On March 2, all team personnel were dismissed from duties. José María López was freed from his contract with the team the day before the factory shut down. His manager, Felipe McGough, blamed Anderson for the downfall of the team and stated that Anderson had "deceived the FIA". The FIA published an updated 2010 entry list on March 3 which did not include US F1, and included an addendum that the team "have indicated that they will not be in a position to participate in 2010". The same day, Anderson spoke to Autosport, explaining why US F1 would not be on the grid for the 2010 season. On April 1, the Charlotte Business Journal reported that the team had closed permanently, citing "serious economic and funding challenges."

It was also revealed that the team had bought two trailers for the transportation and support of their Formula One cars from Brawn GP. As the team failed to make it to the grid, the UK High Court put them for sale on eBay to pay off one of the team's creditors.

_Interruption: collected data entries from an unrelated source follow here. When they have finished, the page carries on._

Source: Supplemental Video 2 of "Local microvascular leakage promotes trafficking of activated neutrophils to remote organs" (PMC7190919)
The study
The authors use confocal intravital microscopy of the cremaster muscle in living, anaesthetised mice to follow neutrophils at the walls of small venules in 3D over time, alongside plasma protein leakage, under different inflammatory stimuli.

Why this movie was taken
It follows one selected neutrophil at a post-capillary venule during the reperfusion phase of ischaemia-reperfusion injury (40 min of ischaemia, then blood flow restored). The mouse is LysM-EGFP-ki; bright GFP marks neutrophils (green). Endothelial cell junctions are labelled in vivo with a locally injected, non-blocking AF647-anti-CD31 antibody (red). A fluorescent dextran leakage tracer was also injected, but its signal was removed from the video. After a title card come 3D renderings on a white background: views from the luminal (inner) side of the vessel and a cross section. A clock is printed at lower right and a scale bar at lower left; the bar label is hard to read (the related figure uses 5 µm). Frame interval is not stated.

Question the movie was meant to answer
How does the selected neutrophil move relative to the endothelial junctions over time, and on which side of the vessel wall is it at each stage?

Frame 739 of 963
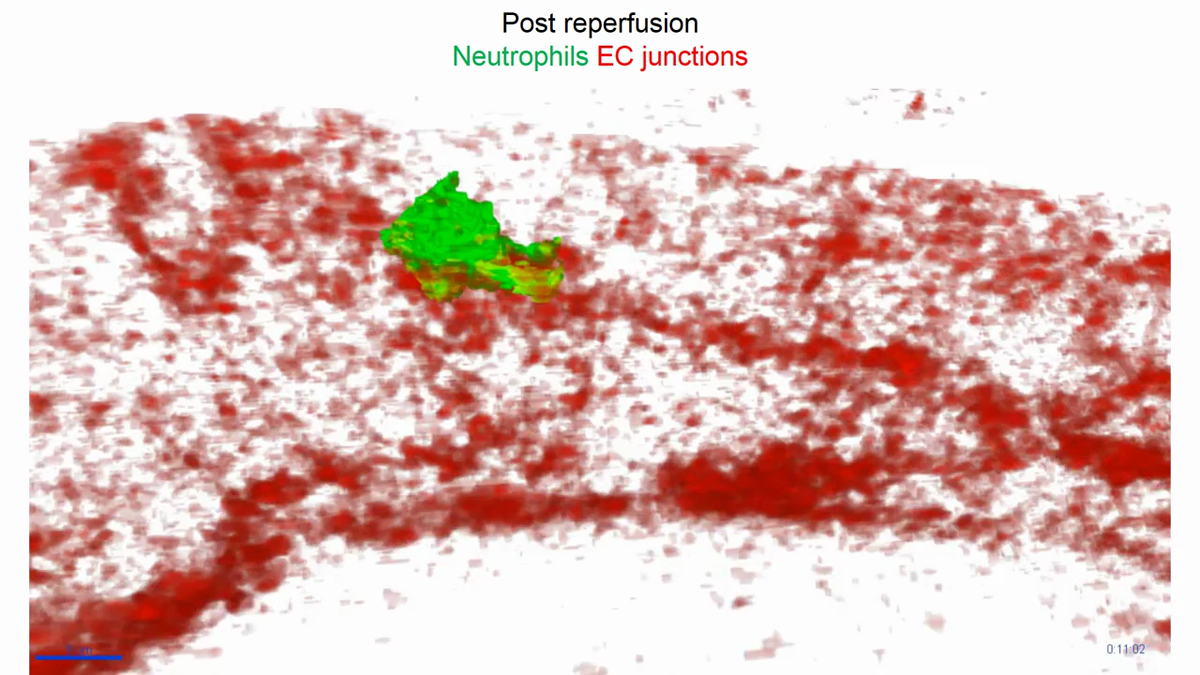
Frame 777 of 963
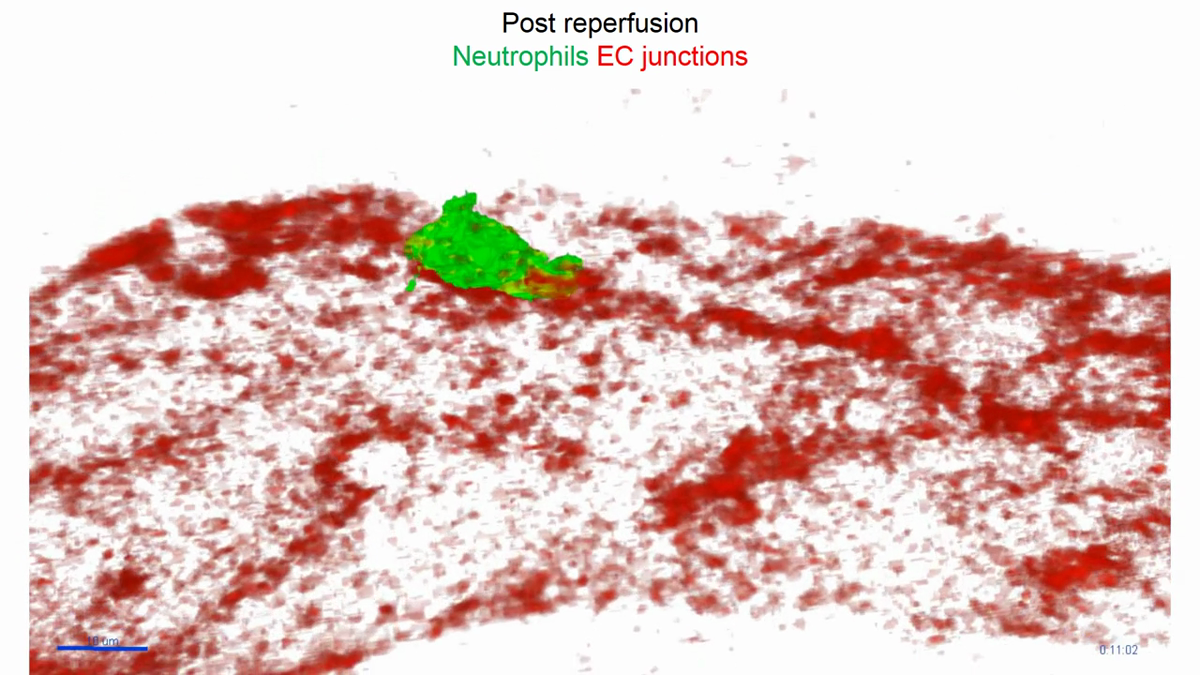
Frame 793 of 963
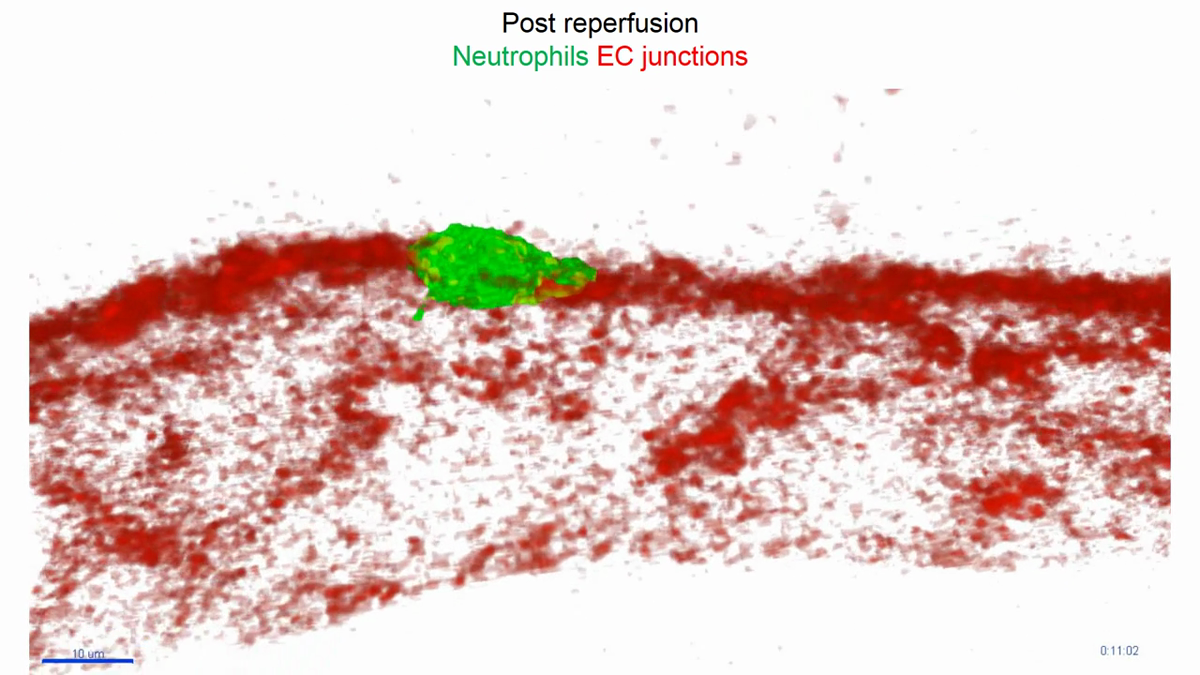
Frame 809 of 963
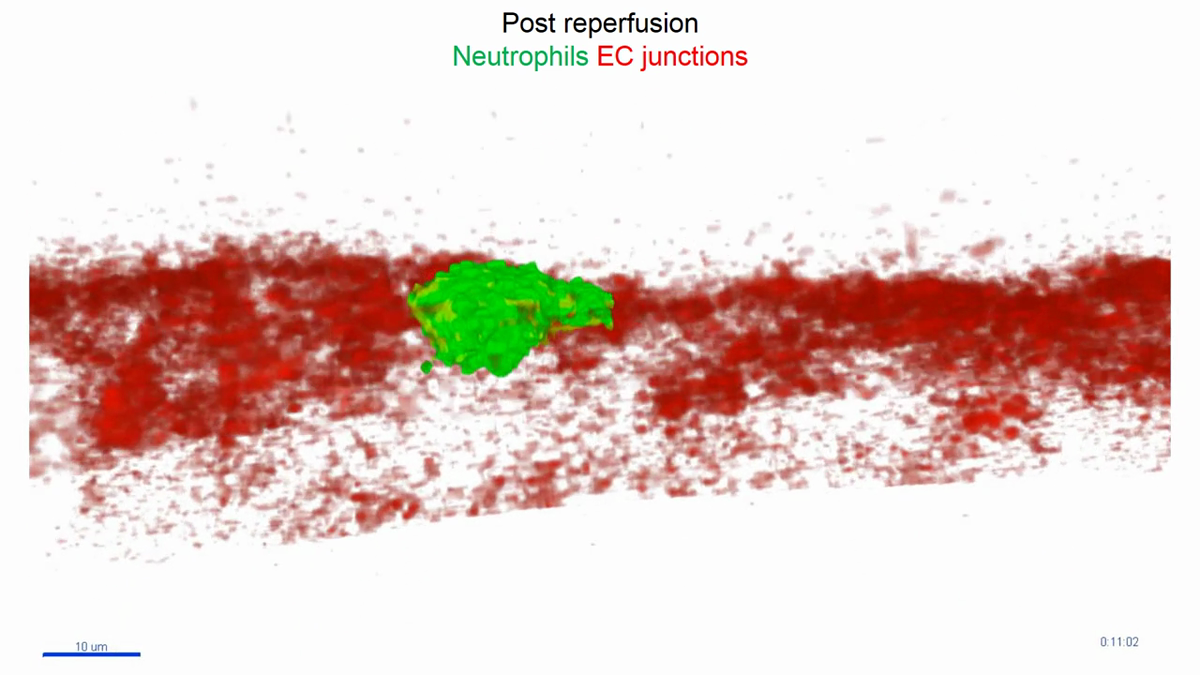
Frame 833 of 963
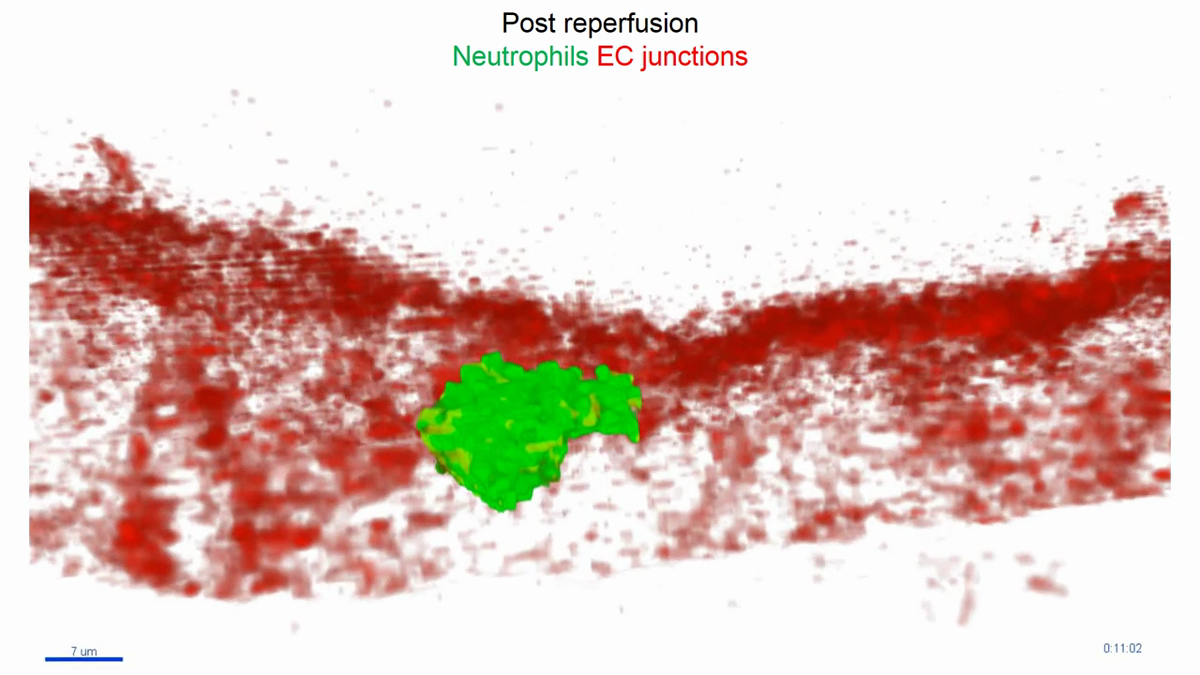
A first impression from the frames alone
The 'tail' may be a new protrusion under the junction, not the trailing rear. Frames show: at 688-715 the shrinking luminal remnant ends near the pore. At 739 the remnant is gone and a thin CD31-mixed extension reaches a few micrometres further along the border, where no part of the cell was seen before. By 963 it has become a blunt, fuller lobe. The notes read it as a retained rear, but a rear should shorten toward the pore rather than lengthen past it and gain bulk. Inference: the neutrophil may have begun crawling beneath the junction in a new direction. Subendothelial crawling is known in other venules. Small venule drift or a relaxed, flattened remnant could mimic this.

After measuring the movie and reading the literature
Neutrophil extends sideways beneath vessel lining after crossing
In the one cell that could be followed, a neutrophil that had just squeezed out of a small vein pushed a new lobe several micrometres sideways under the vessel lining, past the hole it came through, which looks like ordinary spreading or probing beneath the lining rather than a tail being dragged through.

What could not be tested comes first. There is no marker of front and rear, and after about 12 minutes other neutrophils crowd the view. Whether this lobe leads is therefore untested, and the only later measure shows no net drift toward it. Everything below rests on one cell.

A neutrophil leaving a venule passes through a gap between endothelial cells, then usually crawls beneath the lining before leaving the wall. The first reader noticed that the 'tail' of this cell grows past its entry pore once crossing is done, and suggested a new protrusion rather than a retained rear.

The observation holds. Frames 739-961 are one volume under a moving camera, with the clock frozen at 0:11:02. Frame 963 carries the same clock but is a different volume: its CD31 pattern matches 961 at 0.58, where same-volume views match at 0.92-0.98 and different volumes at 0.53-0.62. Relative to the pore, the right-hand limit of the cell goes from 2.2 um to 6.0-6.2 and then 8.0-8.2 um. The area well to the right goes from 0 to 18 and then 36-38 um2. In the last step the centroid moves about 2 um toward the lobe, beyond the 0.4 um spread between views. Supplemental Video 1, the same venule with a fixed camera, shows the same growth.

The extension lies under the endothelium. From the lumen the earlier remnant has almost no CD31 over it (0.06), while the extension is mostly CD31-mixed (0.83-0.91); from the opposite side this falls to 0.22.

The interpretation is partly supported. Growth past the pore favours an active or spreading lobe over a rear being drawn in. Against it, the luminal remnant vanishes as the extension appears, the left side also advances at 11:02, Figure 1D's arrows point away from such an extension, and its 17 min panel looks as if that tip has drawn back. Those panels could not be matched to movie frames. Spreading or probing is the likeliest reading; sustained crawling to the right is not shown.

Sub-endothelial crawling is labelled in the source figure and established in the same tissue (PMC6303217; PMC9672103). Strong deformation and sharp turns under endothelium are described in vitro (PMC8167051), as are direction changes at the junction (PMC8437435). The source text and supplement passages found do not discuss the lobe. This is one more case of a known behaviour, with a possible but unproven polarity reversal.

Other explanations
1. The last luminal material came through and lies as a relaxed rear while the cell crawls left, as Figure 1D's arrows say. About 25%. FOR: the remnant vanishes in the same one-minute step as the extension appears; Figure 1D arrows; at 11:02 the left edge and pointed top also advance by about 0.4-1.3 and 1.1-1.7 um; Video 1 shows no rightward drift. Delayed uropod detachment and elongation are known (PMC10431918). AGAINST: the lobe doubles in projected area in the next volume and the centroid shifts toward it.
2. Drift, view angle or rendering. Under 3%. FOR: the camera moves at 739-961. AGAINST: tip agrees to 0.2 um across views of one volume; 963 is a different volume by CD31 correlation; Video 1 has a fixed camera.
3. A second neutrophil merged into the isosurface. About 5%. FOR: a large neighbour lies close to the right in Video 1 at 543. AGAINST: it lies above the border and is solid green, while the extension is CD31-mixed and continuous with the cell.

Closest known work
Nearest: PMC8167051 (opened, passages): neutrophils crawling under cultured endothelium deform strongly and often turn by more than 90 degrees. Same: shape change and reorientation after crossing. Differs: in vitro. Left as new: one in vivo instance, in reperfusion, of a lobe passing back beyond the entry pore.
PMC8437435 (opened, passages): neutrophils cross under a junctional endothelial protrusion and go on underneath; about 40% change direction at diapedesis. Differs: in vitro, turn made around the crossing.
PMC6303217 (opened, passages): same method, TNF-inflamed cremaster, substantial sub-EC crawling on pericytes. Differs: stimulus; no lobe passing the pore in the passages read.
PMC9672103 (opened, passages): abluminal crawling paths, length, time, straightness. Differs: whole-cell tracks.
PMC10431918 (opened, passages): delayed uropod detachment and elongation; supports the rear rival.
PMC7190919 (source, opened): abluminal crawling as a figure label.

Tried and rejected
- Treating 739-961 as motion: rejected, one volume under a moving camera.
- Treating 963 as a rotation of 961: rejected by a check. The earlier shift-only test was ambiguous (up to 0.73 for 961 vs 963).
- Cell area of 130-139 um2 and left edge of -12 um at 739-741 from a check: not used, because the fitted scale (0.91) was poorly fixed; pairwise registration gives 108-114 um2 and about -9 to -10 um.
- Following the outline past about 12 min in Video 1: neutrophils overlap, so only a colour-based median was used, and other cells may contribute.
- Figure 1D 12 vs 17 min as a decisive refutation: not accepted, view not matched.
- A first registration script returned nothing.

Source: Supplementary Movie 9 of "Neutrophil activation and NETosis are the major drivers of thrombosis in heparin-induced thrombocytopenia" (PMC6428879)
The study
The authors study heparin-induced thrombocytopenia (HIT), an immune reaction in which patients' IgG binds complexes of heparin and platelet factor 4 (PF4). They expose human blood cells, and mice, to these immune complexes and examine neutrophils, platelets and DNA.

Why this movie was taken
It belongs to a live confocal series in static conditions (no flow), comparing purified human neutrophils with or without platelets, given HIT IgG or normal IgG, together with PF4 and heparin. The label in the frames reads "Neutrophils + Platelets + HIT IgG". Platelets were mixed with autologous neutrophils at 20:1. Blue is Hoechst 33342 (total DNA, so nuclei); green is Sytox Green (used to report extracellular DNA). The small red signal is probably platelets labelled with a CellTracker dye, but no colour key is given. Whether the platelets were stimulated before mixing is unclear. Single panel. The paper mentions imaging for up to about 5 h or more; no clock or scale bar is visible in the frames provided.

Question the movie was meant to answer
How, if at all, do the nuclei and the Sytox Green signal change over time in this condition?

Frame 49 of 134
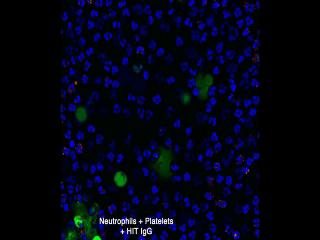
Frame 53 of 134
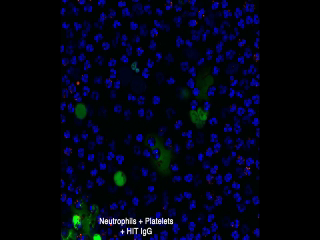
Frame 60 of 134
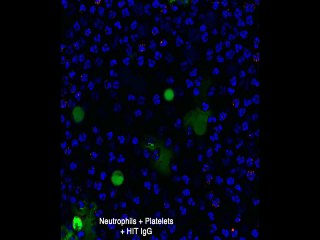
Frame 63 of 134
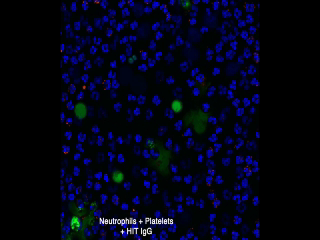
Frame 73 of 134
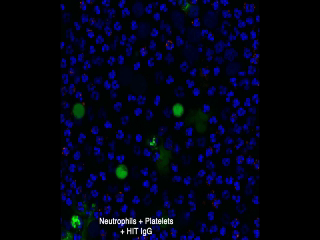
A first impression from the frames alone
Platelet-like puncta build up and stay on the footprint of a neutrophil that lysed much earlier, after its Sytox cloud has faded. Seen: the disc that becomes a Sytox cloud by frame 49 has almost faded by frames 60-63. Fine red puncta appear on that footprint from about frame 63, become denser and more streak-like around frames 87-115, and are still there at frame 132 as neighbours rearrange. Similar fields appear over later upper-right clouds. This gives one traceable site behind the population shift in the notes. The delay and continued build-up suggest recruitment to residual DNA or cell remnants rather than only puncta left by the lysed cell. Established: platelets and PF4 bind NET DNA. Inference: DNA too thin or too coated for Sytox to show, perhaps PF4-coated, may still hold platelets or platelet fragments. If so, Sytox area underestimates the lasting prothrombotic surface.

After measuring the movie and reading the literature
Platelet dye lodges on some burst-neutrophil footprints
In one movie of neutrophils and platelets given antibodies from patients with a heparin reaction, dim and nearly immobile platelet dye appeared on a minority of the spots where neutrophils burst (23 of 59 clearly), but usually while the released-DNA signal was still visible, and part of the build-up at the reported spot came from a neighbour bursting later.

When neutrophils in this dish die, the nucleus swells, fills with Sytox and bursts into a green cloud that fades. Do platelets then collect on what is left? The tests of cause (DNase, PF4 stain, late-added platelets, z-stack) cannot be run on the movie, so the substrate and mechanism stay open.

The red dye marks platelets: Supplementary Figure 6 states CM Orange-stained activated platelets. At the reported site the cell burst by frame 49-52. Its footprint held essentially no red before rupture and none for four images, while Sytox fell from 45 to about 10. Red appeared by frame 69 and stayed. So far the first reader is right. The later densening is mostly a different event: an arm appears at frame 90, and a neighbour bursts at frame 93 and gains red on its own area.

Across the movie the result is mixed. Of 59 lysis events, 32 end with more red than before, 23 clearly, and 22 end with none; 17 of 57 exceed their own displaced controls. In 30 independent events 15 gained red (0.19% to 1.93%, p=0.005). The order 'DNA fades, then platelets arrive' is not general: when sustained red began, Sytox was still at a median 42% of peak, and at or below 30% in only 7 of 26. In 7 of 26 red came within one image of lysis, as expected if platelets were already on the dying cell. Red also favours late ruptures (15/30 against 3/16 early) and the upper right (11/19 against 12/40).

What is firm is the location and fixity. Bare ground stays empty, and red on footprints recurs in place (84% after one image). Bright Sytox cores are not red, so bleed-through fails. New red is commoner beside live nuclei, so crawling neutrophils may carry some in, but half of it is away from them. Bright puncta disappear as dim specks spread, so fragmentation may contribute.

The normal IgG movie shows 1 clear event of 18, but it has little platelet signal and only two late ruptures, so dependence on HIT IgG is untested.

The source paper pictures the patches at 5 h without describing them in the passages read. NETs as a platelet scaffold, static adhesion included, are known. PF4 lowered NET procoagulant activity in one study, so 'a lasting prothrombotic surface' is not a safe inference. What remains new is a small one: counts and timing on single footprints in one HIT movie.

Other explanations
1. Residue: platelets already on the dying cell, out of the confocal plane, collapse into view (about 0.35). For: 7/26 sustained-red events start within one image of lysis; single plane. Against: pre-lysis red is 0.24%; 8/26 start six or more images later; the first site is empty for four images.
2. Delivery or smearing by crawling neutrophils (about 0.4 as a contributor, compatible with the main reading). For: red falls elsewhere and new red lies nearer nuclei. Against: half of new red is away from nuclei; growing footprint area reclassifies ground.
3. Platelet fragmentation (about 0.3 as a contributor): bright px fall from about 10-25 to 0-3 while red px rise from about 200 to 580. Bleaching could also lower bright px.
4. Lateness or location rather than lysis (about 0.15 as the whole cause): clear red in 15/30 late but 3/16 early ruptures, and 11/19 upper-right against 12/40 elsewhere. Against: bare ground stays empty.
5. Sytox bleed-through or autofluorescence (below 0.05): bright Sytox cores lack red and hue matches early puncta (G/R about 0.5). No unlabelled-platelet control exists here.
6. Display change (below 0.05): transient.

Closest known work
Nearest opened: PMC5975482 (passages). It states that NETs are a scaffold for platelet adhesion and aggregation, cites DNase-sensitive platelet adhesion to NETs under static conditions, and shows that isolated NETs aggregate washed platelets even after DNase or heparin. Same: platelets on NET material. Differs: isolated PMA-induced NETs, no HIT complexes, and no single-site time-lapse in the passages read. Left as new: only the per-footprint counts and timing in one HIT movie.
PMC6428879 (source, opened): pictures the end-point and shows DNA-dependent platelet deposition under flow; no per-site timing.
PMC10721321 (passages): PF4 compacts NETs and KKO raises nuclease resistance, but PF4 lowered NET/DNA procoagulant activity, which counts against assuming a prothrombotic PF4-coated residue.
PMC6892814 (passages): heparin-DNA-histone SYTOX-positive polymers associate with platelet aggregates; PF4 not found in them.
PMC11898727 (abstract only): review of platelet entrapment in NETs through DNA.
Gollomp 2018 JCI Insight (NETs in HIT): not opened; known only as cited in PMC10721321. The id I tried from memory was not in the collection.

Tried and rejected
My first draft said red comes mostly after the DNA signal has faded, on about half of the spots; the per-event test rejected the timing and cut the clear cases to 23/59. Steady build-up on one footprint was rejected: it plateaus, and a neighbour lyses. The 59-event p value (2e-5) is replaced by that from 30 independent events (p=0.005). The whole-frame red count included the white label and was discarded. Bleed-through, bare-glass settling and the brightness jump were rejected. A red budget cannot prove transfer or residue. The green granular mesh in Movie 8, without added platelets, looks similar; not quantified, so structured residue may form without platelets.

On June 24, the FIA World Motor Sport Council conducted a disciplinary hearing into US F1's failure to compete in the 2010 season. The team was fined €309,000 plus the costs of the hearing and banned from competing in any FIA-sanctioned championship.

==Attempted rebirth as Cypher Group==
In early 2010, plans emerged for a prospective American team known as Cypher, which was later confirmed to be formed from the remains of US F1. The re-imagining of the team was not associated with either Ken Anderson or Peter Windsor.
The Cypher Group later withdrew their bid to join F1 for the 2011 season.